(Stored dataset items)
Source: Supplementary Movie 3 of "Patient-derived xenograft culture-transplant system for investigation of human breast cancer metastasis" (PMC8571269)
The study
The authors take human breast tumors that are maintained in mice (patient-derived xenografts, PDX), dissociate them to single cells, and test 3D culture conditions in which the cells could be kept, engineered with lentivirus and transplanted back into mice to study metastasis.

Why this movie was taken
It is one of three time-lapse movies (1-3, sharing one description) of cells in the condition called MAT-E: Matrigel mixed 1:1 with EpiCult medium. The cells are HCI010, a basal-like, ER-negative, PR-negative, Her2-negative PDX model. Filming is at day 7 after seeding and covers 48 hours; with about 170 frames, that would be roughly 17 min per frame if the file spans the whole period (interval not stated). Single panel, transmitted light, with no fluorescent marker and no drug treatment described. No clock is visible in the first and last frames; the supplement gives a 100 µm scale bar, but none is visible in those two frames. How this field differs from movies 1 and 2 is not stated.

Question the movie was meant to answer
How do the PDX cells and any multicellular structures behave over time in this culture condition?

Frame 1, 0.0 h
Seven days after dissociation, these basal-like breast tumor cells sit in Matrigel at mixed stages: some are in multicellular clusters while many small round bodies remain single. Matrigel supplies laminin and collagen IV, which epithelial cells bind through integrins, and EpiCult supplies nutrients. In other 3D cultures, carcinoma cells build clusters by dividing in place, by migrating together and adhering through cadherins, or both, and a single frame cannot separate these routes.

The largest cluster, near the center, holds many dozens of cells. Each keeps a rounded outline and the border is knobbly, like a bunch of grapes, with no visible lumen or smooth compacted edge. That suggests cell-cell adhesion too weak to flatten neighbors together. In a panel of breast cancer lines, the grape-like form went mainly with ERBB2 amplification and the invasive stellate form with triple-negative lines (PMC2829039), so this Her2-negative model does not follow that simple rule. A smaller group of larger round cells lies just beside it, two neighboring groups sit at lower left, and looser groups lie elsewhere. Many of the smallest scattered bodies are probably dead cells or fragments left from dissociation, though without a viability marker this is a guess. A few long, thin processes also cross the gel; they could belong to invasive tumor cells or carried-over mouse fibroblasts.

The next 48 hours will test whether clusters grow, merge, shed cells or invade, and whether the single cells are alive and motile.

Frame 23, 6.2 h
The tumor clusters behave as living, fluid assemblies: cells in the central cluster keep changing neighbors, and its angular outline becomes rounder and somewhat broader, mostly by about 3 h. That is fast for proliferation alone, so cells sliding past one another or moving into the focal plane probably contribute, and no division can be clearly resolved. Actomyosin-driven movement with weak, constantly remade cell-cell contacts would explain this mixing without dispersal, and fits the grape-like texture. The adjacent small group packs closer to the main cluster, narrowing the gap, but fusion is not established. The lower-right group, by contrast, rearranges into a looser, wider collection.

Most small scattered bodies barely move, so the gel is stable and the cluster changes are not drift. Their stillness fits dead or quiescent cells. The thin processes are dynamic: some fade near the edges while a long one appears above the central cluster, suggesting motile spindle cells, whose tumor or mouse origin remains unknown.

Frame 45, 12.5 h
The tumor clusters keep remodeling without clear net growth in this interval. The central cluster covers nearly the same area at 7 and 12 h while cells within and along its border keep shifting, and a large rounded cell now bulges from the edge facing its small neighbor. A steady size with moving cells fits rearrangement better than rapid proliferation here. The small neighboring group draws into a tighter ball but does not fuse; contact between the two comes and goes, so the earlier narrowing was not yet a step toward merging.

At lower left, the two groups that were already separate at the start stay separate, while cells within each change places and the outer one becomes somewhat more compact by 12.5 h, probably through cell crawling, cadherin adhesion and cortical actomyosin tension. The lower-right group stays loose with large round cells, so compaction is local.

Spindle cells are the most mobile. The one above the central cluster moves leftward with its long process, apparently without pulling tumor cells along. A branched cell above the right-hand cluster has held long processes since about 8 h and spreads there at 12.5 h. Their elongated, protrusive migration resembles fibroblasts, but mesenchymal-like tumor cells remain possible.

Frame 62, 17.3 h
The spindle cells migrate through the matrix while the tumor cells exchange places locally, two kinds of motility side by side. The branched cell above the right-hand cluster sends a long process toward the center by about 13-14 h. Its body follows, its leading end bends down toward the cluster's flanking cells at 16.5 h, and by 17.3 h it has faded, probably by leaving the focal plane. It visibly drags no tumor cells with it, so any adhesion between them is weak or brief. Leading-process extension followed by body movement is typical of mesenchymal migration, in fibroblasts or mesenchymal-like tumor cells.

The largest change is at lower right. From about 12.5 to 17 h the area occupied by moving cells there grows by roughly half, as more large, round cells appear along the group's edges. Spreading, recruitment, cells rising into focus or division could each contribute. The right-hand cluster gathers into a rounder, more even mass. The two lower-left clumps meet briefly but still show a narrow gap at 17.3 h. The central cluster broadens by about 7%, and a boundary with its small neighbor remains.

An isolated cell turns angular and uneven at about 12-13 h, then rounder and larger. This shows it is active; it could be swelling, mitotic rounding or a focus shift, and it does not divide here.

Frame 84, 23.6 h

> **Task to complete**:
Write every entry out again, exactly as it stands.

> **Finished exercise**:
Source: Supplementary Movie 3 of "Patient-derived xenograft culture-transplant system for investigation of human breast cancer metastasis" (PMC8571269)
The study
The authors take human breast tumors that are maintained in mice (patient-derived xenografts, PDX), dissociate them to single cells, and test 3D culture conditions in which the cells could be kept, engineered with lentivirus and transplanted back into mice to study metastasis.

Why this movie was taken
It is one of three time-lapse movies (1-3, sharing one description) of cells in the condition called MAT-E: Matrigel mixed 1:1 with EpiCult medium. The cells are HCI010, a basal-like, ER-negative, PR-negative, Her2-negative PDX model. Filming is at day 7 after seeding and covers 48 hours; with about 170 frames, that would be roughly 17 min per frame if the file spans the whole period (interval not stated). Single panel, transmitted light, with no fluorescent marker and no drug treatment described. No clock is visible in the first and last frames; the supplement gives a 100 µm scale bar, but none is visible in those two frames. How this field differs from movies 1 and 2 is not stated.

Question the movie was meant to answer
How do the PDX cells and any multicellular structures behave over time in this culture condition?

Frame 1, 0.0 h
Seven days after dissociation, these basal-like breast tumor cells sit in Matrigel at mixed stages: some are in multicellular clusters while many small round bodies remain single. Matrigel supplies laminin and collagen IV, which epithelial cells bind through integrins, and EpiCult supplies nutrients. In other 3D cultures, carcinoma cells build clusters by dividing in place, by migrating together and adhering through cadherins, or both, and a single frame cannot separate these routes.

The largest cluster, near the center, holds many dozens of cells. Each keeps a rounded outline and the border is knobbly, like a bunch of grapes, with no visible lumen or smooth compacted edge. That suggests cell-cell adhesion too weak to flatten neighbors together. In a panel of breast cancer lines, the grape-like form went mainly with ERBB2 amplification and the invasive stellate form with triple-negative lines (PMC2829039), so this Her2-negative model does not follow that simple rule. A smaller group of larger round cells lies just beside it, two neighboring groups sit at lower left, and looser groups lie elsewhere. Many of the smallest scattered bodies are probably dead cells or fragments left from dissociation, though without a viability marker this is a guess. A few long, thin processes also cross the gel; they could belong to invasive tumor cells or carried-over mouse fibroblasts.

The next 48 hours will test whether clusters grow, merge, shed cells or invade, and whether the single cells are alive and motile.

Frame 23, 6.2 h
The tumor clusters behave as living, fluid assemblies: cells in the central cluster keep changing neighbors, and its angular outline becomes rounder and somewhat broader, mostly by about 3 h. That is fast for proliferation alone, so cells sliding past one another or moving into the focal plane probably contribute, and no division can be clearly resolved. Actomyosin-driven movement with weak, constantly remade cell-cell contacts would explain this mixing without dispersal, and fits the grape-like texture. The adjacent small group packs closer to the main cluster, narrowing the gap, but fusion is not established. The lower-right group, by contrast, rearranges into a looser, wider collection.

Most small scattered bodies barely move, so the gel is stable and the cluster changes are not drift. Their stillness fits dead or quiescent cells. The thin processes are dynamic: some fade near the edges while a long one appears above the central cluster, suggesting motile spindle cells, whose tumor or mouse origin remains unknown.

Frame 45, 12.5 h
The tumor clusters keep remodeling without clear net growth in this interval. The central cluster covers nearly the same area at 7 and 12 h while cells within and along its border keep shifting, and a large rounded cell now bulges from the edge facing its small neighbor. A steady size with moving cells fits rearrangement better than rapid proliferation here. The small neighboring group draws into a tighter ball but does not fuse; contact between the two comes and goes, so the earlier narrowing was not yet a step toward merging.

At lower left, the two groups that were already separate at the start stay separate, while cells within each change places and the outer one becomes somewhat more compact by 12.5 h, probably through cell crawling, cadherin adhesion and cortical actomyosin tension. The lower-right group stays loose with large round cells, so compaction is local.

Spindle cells are the most mobile. The one above the central cluster moves leftward with its long process, apparently without pulling tumor cells along. A branched cell above the right-hand cluster has held long processes since about 8 h and spreads there at 12.5 h. Their elongated, protrusive migration resembles fibroblasts, but mesenchymal-like tumor cells remain possible.

Frame 62, 17.3 h
The spindle cells migrate through the matrix while the tumor cells exchange places locally, two kinds of motility side by side. The branched cell above the right-hand cluster sends a long process toward the center by about 13-14 h. Its body follows, its leading end bends down toward the cluster's flanking cells at 16.5 h, and by 17.3 h it has faded, probably by leaving the focal plane. It visibly drags no tumor cells with it, so any adhesion between them is weak or brief. Leading-process extension followed by body movement is typical of mesenchymal migration, in fibroblasts or mesenchymal-like tumor cells.

The largest change is at lower right. From about 12.5 to 17 h the area occupied by moving cells there grows by roughly half, as more large, round cells appear along the group's edges. Spreading, recruitment, cells rising into focus or division could each contribute. The right-hand cluster gathers into a rounder, more even mass. The two lower-left clumps meet briefly but still show a narrow gap at 17.3 h. The central cluster broadens by about 7%, and a boundary with its small neighbor remains.

An isolated cell turns angular and uneven at about 12-13 h, then rounder and larger. This shows it is active; it could be swelling, mitotic rounding or a focus shift, and it does not divide here.

Frame 84, 23.6 h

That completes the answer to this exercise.